Yes, I am a lily-livered scaredy-pants of the first order as well as a lollygagging and procrastinating and self-sabotaging ignoramus, able to match pretty much any other arguably normal person around in those foolish and unhealthy arts. But at the same time I am so gifted as to understand that my true limitations are all self-imposed and even self-created, and that not only do people with far greater difficulties and far fewer resources live far more impressive and productive lives than I, I can grow up and into a better version of myself by taking notes on how they do it. Being a somewhat lazy and under-motivated student, I have to actively counter the urge to hide behind the couch until all inspirations and moments of willing effort pass, but on certain miraculous occasions I find that, well, I actually get up and do something.

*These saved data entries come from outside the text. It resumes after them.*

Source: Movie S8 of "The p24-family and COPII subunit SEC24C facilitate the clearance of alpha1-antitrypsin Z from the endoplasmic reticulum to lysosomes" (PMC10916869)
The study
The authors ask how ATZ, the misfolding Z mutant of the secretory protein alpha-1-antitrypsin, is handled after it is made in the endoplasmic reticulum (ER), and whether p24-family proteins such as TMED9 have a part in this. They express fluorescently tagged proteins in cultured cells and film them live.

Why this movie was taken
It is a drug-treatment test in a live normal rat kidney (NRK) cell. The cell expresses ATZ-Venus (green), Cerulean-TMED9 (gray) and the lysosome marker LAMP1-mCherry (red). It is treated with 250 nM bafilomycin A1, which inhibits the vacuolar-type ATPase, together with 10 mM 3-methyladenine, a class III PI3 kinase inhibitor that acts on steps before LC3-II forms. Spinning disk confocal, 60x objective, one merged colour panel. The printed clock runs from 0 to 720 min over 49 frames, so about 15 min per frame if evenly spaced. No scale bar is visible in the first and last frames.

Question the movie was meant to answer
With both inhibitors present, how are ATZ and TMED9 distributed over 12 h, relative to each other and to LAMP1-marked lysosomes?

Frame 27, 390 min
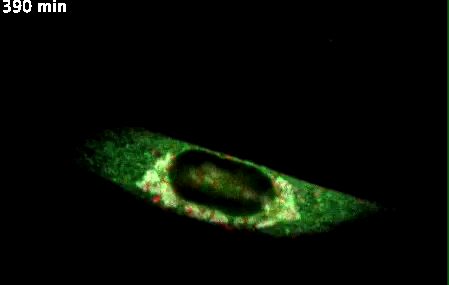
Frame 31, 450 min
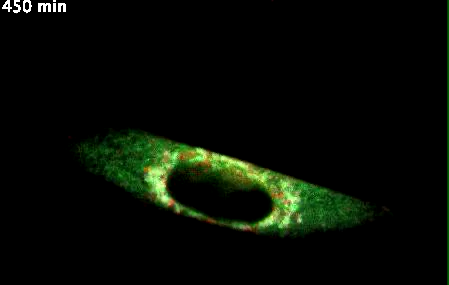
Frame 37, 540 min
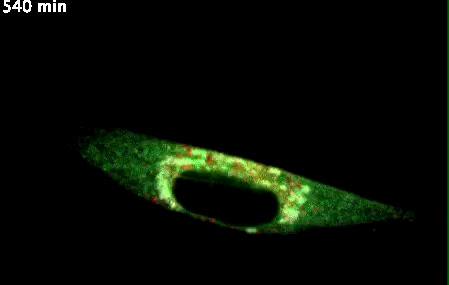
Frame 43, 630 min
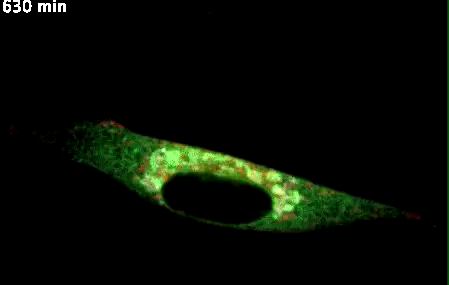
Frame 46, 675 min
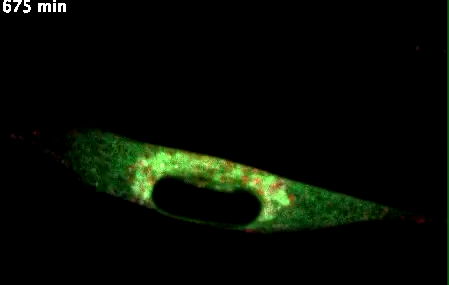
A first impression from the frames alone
ATZ builds up late in TMED9-rich membranes while a large ER pool remains. Seen: the perinuclear membranes become progressively richer in Venus relative to TMED9 after about 345 min and are strongly so by 630-720 min. The outer ER keeps a dimmer ATZ meshwork. My notes give ATZ as equal over and between TMED9 bodies until about 330 min and stronger over them afterwards. Inference: a slow fraction of ATZ enters a compartment already occupied by TMED9 and then cannot leave, or ATZ polymerises there slowly. The delay of several hours suggests that entry, conformational change or saturation of another disposal route is limiting.

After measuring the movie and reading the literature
Mutant protein fills TMED9 membranes hours after TMED9
In one drug-treated rat kidney cell, TMED9 gathered around the nucleus within about two hours while the misfolded protein ATZ built up there about five hours later; the paper already shows the end state, and the cause of the delay is untested.

In the one cell filmed with both drugs, ATZ does build up late in the TMED9-rich zone around the nucleus. Why it is late cannot be tested here: there is no pulse label, inert ER marker or polymer probe, and no second movie with both drugs.

I separated the merged colours (Venus = green minus blue, Cerulean = blue) and used unclipped Venus pixels. Perinuclear Venus stayed near 66-70 from 90 to 210 min, then reached 77 at 330, 93 at 450 and 106 at 630 min, while the distant ER stayed at about 50-58. Total Venus rose about 1.4-fold as Cerulean fell by a third, so bleaching exaggerates the colour change but does not create it. TMED9 came first: half-risen at about 105-150 min, against 435-465 min for Venus.

Several measurements go against the description or its reading. ATZ was not equal over and between TMED9 bodies until 330 min: it was enriched at 0-60 min, evened out near 180, then enriched again, and local correlation with TMED9 rose and fell rather than climbing steadily. About a third of the brightest TMED9 pixels were clipped at 180-225 min. The gain is zone-wide, gaps included, and its steepest part coincides with the nucleus changing focus and crossing the cell. LAMP1 signal there rose slightly too, although TMED9 fell.

The delay need not mean slow entry or polymerisation. Total ATZ climbs strongly in S11 and S6. In S6, one cell with bafilomycin alone, ATZ doubled over TMP21-rich, LAMP1-poor membranes within about 90 min, then partly declined. So in that cell neither 3-MA nor five hours was needed. I favour continued synthesis into a compartment with its exit blocked (about 50%, inferred). The flat phase from 90 to 210 min speaks against steady supply, and focus or thickness remains open.

The sequence repeats in 0 of 5 opened movies, none of which has both drugs. The paper reports the end state in its text and in Fig 3F, which shows 0 h and 12 h of this very cell; Fig 3G-I add ERGIC53 overlap. I found no time course there or in the supplement text. Pulse-chase work already shows Z-antitrypsin polymers accumulating over 4-12 h, and TMED9 entrapment of misfolded cargo is known for MUC1-fs. What is left is an order of arrival, seen in one cell, with ordinary explanations open.

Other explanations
1. Delayed, rate-limited entry or slow polymerisation (first reader), about 20%. For: lag of about 5 h; flat phase 90-210 min; published pulse-chase has soluble Z polymers peaking at about 4 h and insoluble ones still rising at 12 h. Against: ATZ already enriched there at 0-60 min; S6 fills in about 90 min. Polymer or mobility test impossible here.
2. Cell shape, thickness or focal plane, about 20% as main cause, probable contributor. For: nucleus migrates and changes focus at 345-450 min, around the steepest rise; the gain is zone-wide; LAMP1 in the zone also rises, about 37-45 to 48-54. Against: TMED9 in the zone falls while Venus climbs, and Venus continues upward (93 to 106) after 450 min. No inert lumen marker, so not excluded.
3. Display artefact (Cerulean loss, clipping), about 5% as sole cause. It exaggerates V/B and hides early ATZ but does not produce the rise in unclipped Venus.
4. Waning or off-target 3-MA, or bafilomycin-slowed secretion, about 5% as sole cause; untested.
5. ATZ entering lysosomes, disfavoured but not clean: local Venus-LAMP1 correlation was weakly positive at 420-480 min (up to 0.27, apart from 0.13 at 450), near 0 at 510-570, then about -0.2 from 600 min; in S5 it reaches up to 0.62 late.

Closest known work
Nearest: PMC10916869 (source; opened): same cell and same end state; left as new is only the order of arrival in 1 cell. PMC8436759 (opened): pulse-chase in CHO cells, soluble Z polymers peak at about 4 h and insoluble ones still rise at 12 h, so slow Z-antitrypsin accumulation is known; no TMED9, 3-MA or localisation over time seen in the passages read. PMC8149808 (opened): polymerogenic antitrypsin leaves the ER with LMAN1/SURF4, and blocking ER-Golgi transport raises polymers over hours; different mutant and receptors. PMC11414720 (opened): TMED9 oligomers entrap misfolded MUC1-fs in the early secretory pathway; same idea, other cargo. PMC12052135 (opened): NRK cells, TMED9 and misfolded GPI-anchored proteins, bafilomycin and 3-MA used; not ATZ loading. PMC11169228 (opened): ATZ delivery to LAMP1 bodies under bafilomycin; no p24 in the passages read. PMC8993113 (not opened; abstract): Z polymers turn solid in the ER.

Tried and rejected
Bleaching as sole cause: rejected, Venus rises in its own right. Clipping as sole cause: rejected with the B 60-100 window. Lysosomal entry: disfavoured by the late negative Venus-LAMP1 correlation, though it was weakly positive at 420-480 min; S5, a visible positive, reaches 0.62. Top-12% analysis of S5 and S6 was too clipped to date anything, so S6 was redone with B 50-100 and clipped pixels removed. S7: window Venus 78 to 112, but LAMP1-contaminated and few pixels. Searches on prolonged 3-MA and on bafilomycin and the Golgi gave nothing directly usable.

When I do manage to pull myself up by my nearly invisible bootstraps, I find that despite having familial tremor (mainly in my hands) since who-knows-when, I can draw a straight line or a pretty fine freehand circle when I’m focused enough to make art. When I’m not, I have learned to hold my drinking glass with both hands if need be, or to keep kettle and bowl nearly overlapping when ladling soup. When all else fails, spill cloths and laundry detergent are mighty handy things. I may chill easily, thanks to my slightly off-kilter thyroid, but I’ve got layered-clothing styles down to a -40 Edmontonian nine-layer art form that I can still pack in my carry-on baggage. Wanna learn how to do nearly any basic survival task without an inner compass? I have virtually every dyslexic and perceptually dysfunctional talent I’ve ever heard tell of, from the ever popular reading-related visual chaos to spatial, directional, numerical and probably even temporal displacement. So without even knowing or trying to do it, I learned most of the affected skills upside down, backwards and sideways, doing everything with my own inevitably inimitable flair. Once I started treatment for them, my clinical depression and anxiety stopped holding me back and instead informed more of my interaction with other people as well as with my art. My lack of physical stamina and athleticism may have prevented my becoming a famous basketball player or dancer or a three-meter platform diving star, but I figured out early that leverage and a little logical logistical ingenuity could make up for a largish quantity of strength and skill in things physically challenging. Blazing alternative trails isn’t glamorous work but it’s done useful things in my life, and gives me an appreciative slant on those whose achievements outshine mine.
And when it comes right down to it, my ‘substitute’ versions of reality have served me quite nicely. I don’t sing in the way of the magnificent-voiced soloists and choral artists whose offerings have so richly embellished my existence, but there’s nothing stopping me from using the alternate voice I have in words and images to sing in my own way, and mainly for sheer happiness.